So I quit smoking. -- A big accomplishment with huge mood-altering consequences, yes. But, quitting smoking is not the end of the world (as I have alluded to on my blog!) In fact it just dawned on me that even though I have stopped the deadly habit, it is still stealing pieces of my life because I am so consumed by not doing it!
The thing that motivated me to watch Pausch's interview (again) tonight, was an online conversation that I had with Matt Bushby, spouse of missing Manitoba woman, Claudette Osborne. Matt, whom I became friends with because of my IPP (Independent Professional Project), is one of the most positive people I've ever met. Throughout his ordeal, of losing his 'soul mate,' and raising his children without their mother, Matt has shown a great deal of positivity and strength.
(Which is why I decided to google Pausch; because Matt Bushby's attitude reminded me of Randy Pausch's.)
Tonight, during my online chat with Matt, he encouraged me to continue on with my battle to butt out. He reminded me that self-pity can be very self absorbing, and that I should want to quit more than anything, based on how strong my desire to continue to smoke is.
I was inspired.
As Matt and I chatted, he told me about the new challenge that Claudette's family is doing in honour of her. (Her mother and other family members are walking to Winnipeg from Norway House. -- That's almost 800 km -- To raise awareness about her and about the No Stone Unturned concert that is taking place at the Forks this Friday.)
Matt told me about how proud he was of Claudette's family, for taking this journey, and said that he will take part in the last leg of the walk from Ashern to Winnipeg.
Throughout our conversation, Matt maintained a positive attitude, articulating in a way that seemed unfathomable to me (based on what he and his family have been through...)
And then he said something that was so profound to me; after I told him that I liked his attitude and his take on life (especially since his life has been extremely difficult since Claudette went missing.) He said:
"I will never, I think, not feel pain and frustration on how the last few years (of my life) have gone, but I won't let it ruin me either."
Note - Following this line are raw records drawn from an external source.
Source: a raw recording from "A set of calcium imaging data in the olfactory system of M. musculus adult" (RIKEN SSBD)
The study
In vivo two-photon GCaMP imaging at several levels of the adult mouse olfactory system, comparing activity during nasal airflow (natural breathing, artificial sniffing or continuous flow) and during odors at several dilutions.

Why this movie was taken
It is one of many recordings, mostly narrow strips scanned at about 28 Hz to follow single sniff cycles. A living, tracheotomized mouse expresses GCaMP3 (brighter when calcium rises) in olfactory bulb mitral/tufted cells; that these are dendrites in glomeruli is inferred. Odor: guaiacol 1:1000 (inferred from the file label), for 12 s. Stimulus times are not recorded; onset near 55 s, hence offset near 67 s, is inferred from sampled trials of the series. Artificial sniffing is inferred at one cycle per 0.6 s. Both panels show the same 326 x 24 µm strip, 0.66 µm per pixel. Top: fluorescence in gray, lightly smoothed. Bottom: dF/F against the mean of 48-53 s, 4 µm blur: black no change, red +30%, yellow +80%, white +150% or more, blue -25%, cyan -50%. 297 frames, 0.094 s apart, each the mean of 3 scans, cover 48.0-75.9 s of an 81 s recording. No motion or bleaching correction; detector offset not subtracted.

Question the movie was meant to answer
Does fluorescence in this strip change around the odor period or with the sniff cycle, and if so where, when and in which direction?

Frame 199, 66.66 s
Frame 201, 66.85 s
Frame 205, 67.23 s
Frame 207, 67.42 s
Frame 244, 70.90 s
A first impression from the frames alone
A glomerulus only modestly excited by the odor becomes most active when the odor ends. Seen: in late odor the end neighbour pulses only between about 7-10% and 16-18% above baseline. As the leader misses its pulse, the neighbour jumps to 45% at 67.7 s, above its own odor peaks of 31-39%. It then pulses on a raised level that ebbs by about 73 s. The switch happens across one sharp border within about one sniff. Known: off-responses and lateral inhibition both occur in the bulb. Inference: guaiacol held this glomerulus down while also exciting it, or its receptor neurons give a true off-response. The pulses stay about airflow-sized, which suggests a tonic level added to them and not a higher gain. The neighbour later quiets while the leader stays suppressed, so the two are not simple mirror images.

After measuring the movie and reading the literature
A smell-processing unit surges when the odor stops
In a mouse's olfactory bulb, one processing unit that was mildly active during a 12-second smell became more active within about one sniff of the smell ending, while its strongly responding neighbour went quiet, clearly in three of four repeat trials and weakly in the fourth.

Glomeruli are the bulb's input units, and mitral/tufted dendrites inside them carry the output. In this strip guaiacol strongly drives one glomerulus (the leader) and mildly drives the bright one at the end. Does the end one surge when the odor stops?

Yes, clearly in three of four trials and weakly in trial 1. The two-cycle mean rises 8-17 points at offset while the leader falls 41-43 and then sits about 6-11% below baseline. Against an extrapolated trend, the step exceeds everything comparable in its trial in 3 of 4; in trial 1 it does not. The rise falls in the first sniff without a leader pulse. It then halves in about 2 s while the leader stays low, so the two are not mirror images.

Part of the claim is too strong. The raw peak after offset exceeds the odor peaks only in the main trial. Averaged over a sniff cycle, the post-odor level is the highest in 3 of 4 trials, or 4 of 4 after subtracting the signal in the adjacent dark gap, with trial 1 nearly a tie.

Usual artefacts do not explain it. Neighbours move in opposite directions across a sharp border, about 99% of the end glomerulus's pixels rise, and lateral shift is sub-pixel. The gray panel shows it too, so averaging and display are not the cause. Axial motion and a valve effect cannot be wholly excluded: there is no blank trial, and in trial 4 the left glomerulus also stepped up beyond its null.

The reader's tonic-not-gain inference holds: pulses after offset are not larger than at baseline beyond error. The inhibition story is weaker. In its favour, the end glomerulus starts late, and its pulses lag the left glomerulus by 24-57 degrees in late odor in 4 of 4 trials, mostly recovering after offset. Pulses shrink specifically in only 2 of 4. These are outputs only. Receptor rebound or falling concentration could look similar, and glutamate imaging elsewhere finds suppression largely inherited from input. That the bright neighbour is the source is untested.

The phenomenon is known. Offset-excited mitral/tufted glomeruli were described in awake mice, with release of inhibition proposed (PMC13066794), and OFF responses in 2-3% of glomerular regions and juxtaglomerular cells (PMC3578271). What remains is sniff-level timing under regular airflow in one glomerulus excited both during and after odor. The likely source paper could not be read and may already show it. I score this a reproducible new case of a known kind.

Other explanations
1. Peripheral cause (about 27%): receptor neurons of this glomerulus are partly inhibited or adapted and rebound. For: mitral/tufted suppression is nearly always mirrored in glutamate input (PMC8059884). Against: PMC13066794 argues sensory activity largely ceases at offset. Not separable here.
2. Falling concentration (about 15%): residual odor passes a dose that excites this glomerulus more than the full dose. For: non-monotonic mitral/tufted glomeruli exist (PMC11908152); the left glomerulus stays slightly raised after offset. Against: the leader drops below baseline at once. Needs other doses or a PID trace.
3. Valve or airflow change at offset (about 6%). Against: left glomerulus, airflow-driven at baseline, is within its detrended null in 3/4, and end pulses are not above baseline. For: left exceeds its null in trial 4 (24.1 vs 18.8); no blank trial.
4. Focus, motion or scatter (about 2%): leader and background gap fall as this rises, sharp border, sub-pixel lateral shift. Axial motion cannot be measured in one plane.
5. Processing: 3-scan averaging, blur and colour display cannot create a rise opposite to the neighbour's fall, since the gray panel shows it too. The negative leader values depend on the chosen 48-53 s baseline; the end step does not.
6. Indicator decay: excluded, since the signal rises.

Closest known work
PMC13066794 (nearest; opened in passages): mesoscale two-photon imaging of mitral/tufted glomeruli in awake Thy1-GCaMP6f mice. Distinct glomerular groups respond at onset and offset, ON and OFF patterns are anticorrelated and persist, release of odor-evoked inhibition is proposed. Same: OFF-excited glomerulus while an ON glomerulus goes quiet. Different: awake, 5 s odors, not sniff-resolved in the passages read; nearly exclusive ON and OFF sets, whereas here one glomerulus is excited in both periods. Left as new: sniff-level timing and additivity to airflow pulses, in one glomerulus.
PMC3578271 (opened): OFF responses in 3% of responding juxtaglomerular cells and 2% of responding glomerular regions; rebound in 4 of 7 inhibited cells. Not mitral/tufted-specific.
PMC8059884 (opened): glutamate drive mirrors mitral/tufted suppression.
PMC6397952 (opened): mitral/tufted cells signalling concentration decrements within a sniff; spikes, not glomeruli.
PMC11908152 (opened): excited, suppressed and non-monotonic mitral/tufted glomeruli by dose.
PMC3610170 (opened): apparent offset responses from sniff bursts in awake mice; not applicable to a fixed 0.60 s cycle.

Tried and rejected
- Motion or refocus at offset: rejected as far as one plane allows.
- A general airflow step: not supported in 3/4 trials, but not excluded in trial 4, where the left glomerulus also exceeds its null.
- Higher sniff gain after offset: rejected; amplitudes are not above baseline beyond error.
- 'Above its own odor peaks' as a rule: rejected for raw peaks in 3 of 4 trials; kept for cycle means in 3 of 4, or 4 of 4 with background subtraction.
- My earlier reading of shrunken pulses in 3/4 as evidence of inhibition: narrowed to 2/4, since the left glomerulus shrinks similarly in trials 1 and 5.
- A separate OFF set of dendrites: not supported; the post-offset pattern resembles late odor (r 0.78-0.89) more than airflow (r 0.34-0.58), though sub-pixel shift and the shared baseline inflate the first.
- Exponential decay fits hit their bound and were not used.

After he said that I felt like a big baby! -- Here I am feeling utterly and completely sorry for myself because I can't smoke, and Matt was comforting me! He's found a sort of peace with his life-situation that is a bazillion times more upsetting than mine. (I lost my cigarettes and he lost his wife! There isn't even a comparison there...)
Today, I am going to make a conscious effort to stop complaining about my life and about quitting smoking. It's time for me to snap out of it.